+++ Given data +++

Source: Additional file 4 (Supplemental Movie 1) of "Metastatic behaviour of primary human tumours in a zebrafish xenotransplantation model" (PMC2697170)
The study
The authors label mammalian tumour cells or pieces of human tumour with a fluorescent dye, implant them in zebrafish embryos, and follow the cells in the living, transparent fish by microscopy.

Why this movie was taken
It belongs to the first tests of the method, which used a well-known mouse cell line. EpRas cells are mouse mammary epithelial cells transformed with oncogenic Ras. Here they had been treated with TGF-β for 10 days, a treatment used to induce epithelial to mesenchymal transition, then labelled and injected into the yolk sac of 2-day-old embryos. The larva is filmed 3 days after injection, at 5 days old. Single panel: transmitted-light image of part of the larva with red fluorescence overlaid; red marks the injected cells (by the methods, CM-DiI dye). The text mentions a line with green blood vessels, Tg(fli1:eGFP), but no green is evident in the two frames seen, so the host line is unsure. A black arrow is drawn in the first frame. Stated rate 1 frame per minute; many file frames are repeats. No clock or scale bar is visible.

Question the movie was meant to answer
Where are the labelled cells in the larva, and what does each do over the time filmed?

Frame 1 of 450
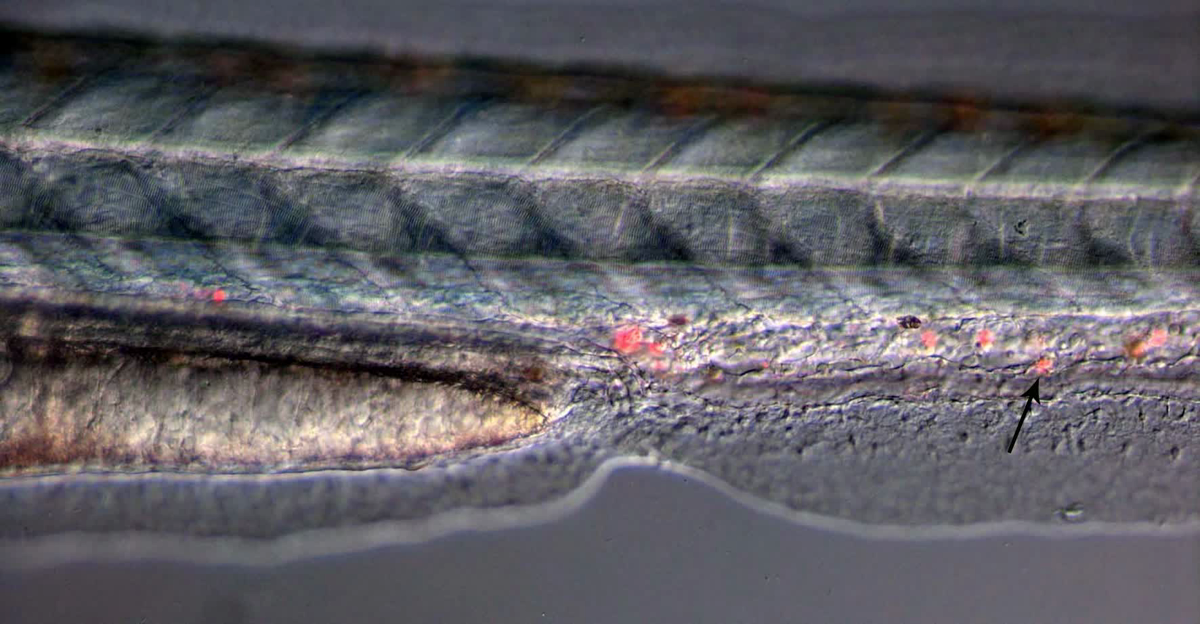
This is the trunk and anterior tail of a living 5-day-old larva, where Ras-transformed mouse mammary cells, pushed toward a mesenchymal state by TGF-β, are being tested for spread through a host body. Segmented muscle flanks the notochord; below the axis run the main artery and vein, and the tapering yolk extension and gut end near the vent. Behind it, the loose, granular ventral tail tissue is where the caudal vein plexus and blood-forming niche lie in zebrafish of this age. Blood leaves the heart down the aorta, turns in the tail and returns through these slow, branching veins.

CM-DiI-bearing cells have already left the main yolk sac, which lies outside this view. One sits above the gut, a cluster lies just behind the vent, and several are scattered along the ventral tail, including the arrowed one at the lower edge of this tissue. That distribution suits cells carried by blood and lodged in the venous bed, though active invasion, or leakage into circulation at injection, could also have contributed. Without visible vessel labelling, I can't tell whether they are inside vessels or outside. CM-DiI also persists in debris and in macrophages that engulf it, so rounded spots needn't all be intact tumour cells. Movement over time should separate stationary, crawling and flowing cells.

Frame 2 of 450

+++
+++ Given data +++

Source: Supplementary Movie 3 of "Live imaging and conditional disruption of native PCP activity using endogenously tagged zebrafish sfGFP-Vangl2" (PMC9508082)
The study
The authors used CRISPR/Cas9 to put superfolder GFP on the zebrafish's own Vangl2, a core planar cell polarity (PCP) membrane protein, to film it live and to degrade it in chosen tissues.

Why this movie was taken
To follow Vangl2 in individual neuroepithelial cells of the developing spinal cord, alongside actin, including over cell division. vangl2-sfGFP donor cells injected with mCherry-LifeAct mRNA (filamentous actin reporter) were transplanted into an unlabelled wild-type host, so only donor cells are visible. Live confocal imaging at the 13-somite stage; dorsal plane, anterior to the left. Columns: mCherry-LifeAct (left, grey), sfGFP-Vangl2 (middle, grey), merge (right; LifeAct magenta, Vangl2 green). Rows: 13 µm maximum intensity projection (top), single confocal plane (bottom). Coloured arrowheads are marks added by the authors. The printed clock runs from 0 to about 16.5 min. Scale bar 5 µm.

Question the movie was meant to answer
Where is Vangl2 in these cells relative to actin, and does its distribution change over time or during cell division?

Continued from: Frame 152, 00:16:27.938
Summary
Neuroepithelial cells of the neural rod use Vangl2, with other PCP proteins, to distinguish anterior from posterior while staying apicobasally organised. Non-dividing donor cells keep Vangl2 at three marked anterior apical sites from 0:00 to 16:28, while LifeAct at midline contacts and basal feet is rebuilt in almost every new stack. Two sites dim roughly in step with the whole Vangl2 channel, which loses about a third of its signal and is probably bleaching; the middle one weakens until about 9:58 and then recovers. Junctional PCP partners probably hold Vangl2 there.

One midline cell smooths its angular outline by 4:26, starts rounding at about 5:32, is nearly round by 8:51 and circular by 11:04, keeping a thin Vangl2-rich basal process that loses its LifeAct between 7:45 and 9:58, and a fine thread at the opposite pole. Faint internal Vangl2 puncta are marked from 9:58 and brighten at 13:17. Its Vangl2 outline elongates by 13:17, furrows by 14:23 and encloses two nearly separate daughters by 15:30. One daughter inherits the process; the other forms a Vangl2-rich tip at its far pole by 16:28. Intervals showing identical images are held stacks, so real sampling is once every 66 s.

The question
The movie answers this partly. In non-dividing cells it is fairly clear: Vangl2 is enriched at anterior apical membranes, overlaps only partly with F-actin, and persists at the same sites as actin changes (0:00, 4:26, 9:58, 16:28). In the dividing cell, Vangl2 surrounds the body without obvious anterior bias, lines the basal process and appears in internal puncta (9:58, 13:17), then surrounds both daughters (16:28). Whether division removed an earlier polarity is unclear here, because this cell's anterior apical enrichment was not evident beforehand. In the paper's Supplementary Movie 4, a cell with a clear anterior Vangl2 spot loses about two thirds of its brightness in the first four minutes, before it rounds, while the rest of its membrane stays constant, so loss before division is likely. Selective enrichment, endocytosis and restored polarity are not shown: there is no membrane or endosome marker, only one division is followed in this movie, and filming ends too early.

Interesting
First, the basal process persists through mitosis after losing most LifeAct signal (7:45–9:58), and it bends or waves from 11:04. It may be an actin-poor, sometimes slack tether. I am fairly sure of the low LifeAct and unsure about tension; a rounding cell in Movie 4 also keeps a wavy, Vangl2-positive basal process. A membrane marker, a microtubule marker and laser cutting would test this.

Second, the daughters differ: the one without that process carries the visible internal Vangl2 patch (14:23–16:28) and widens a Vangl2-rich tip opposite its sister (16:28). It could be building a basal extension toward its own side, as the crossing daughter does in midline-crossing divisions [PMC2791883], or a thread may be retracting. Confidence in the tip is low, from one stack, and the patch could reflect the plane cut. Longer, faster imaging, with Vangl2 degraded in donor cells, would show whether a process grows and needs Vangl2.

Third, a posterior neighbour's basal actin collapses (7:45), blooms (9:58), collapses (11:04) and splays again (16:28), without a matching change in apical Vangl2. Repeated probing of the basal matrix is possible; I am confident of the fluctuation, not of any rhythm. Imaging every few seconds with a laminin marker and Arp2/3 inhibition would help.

+++

Task description: Scan the records for the word "sfGFP". Copy each line where it turns up.

Solution:
Source: Supplementary Movie 3 of "Live imaging and conditional disruption of native PCP activity using endogenously tagged zebrafish sfGFP-Vangl2" (PMC9508082)
To follow Vangl2 in individual neuroepithelial cells of the developing spinal cord, alongside actin, including over cell division. vangl2-sfGFP donor cells injected with mCherry-LifeAct mRNA (filamentous actin reporter) were transplanted into an unlabelled wild-type host, so only donor cells are visible. Live confocal imaging at the 13-somite stage; dorsal plane, anterior to the left. Columns: mCherry-LifeAct (left, grey), sfGFP-Vangl2 (middle, grey), merge (right; LifeAct magenta, Vangl2 green). Rows: 13 µm maximum intensity projection (top), single confocal plane (bottom). Coloured arrowheads are marks added by the authors. The printed clock runs from 0 to about 16.5 min. Scale bar 5 µm.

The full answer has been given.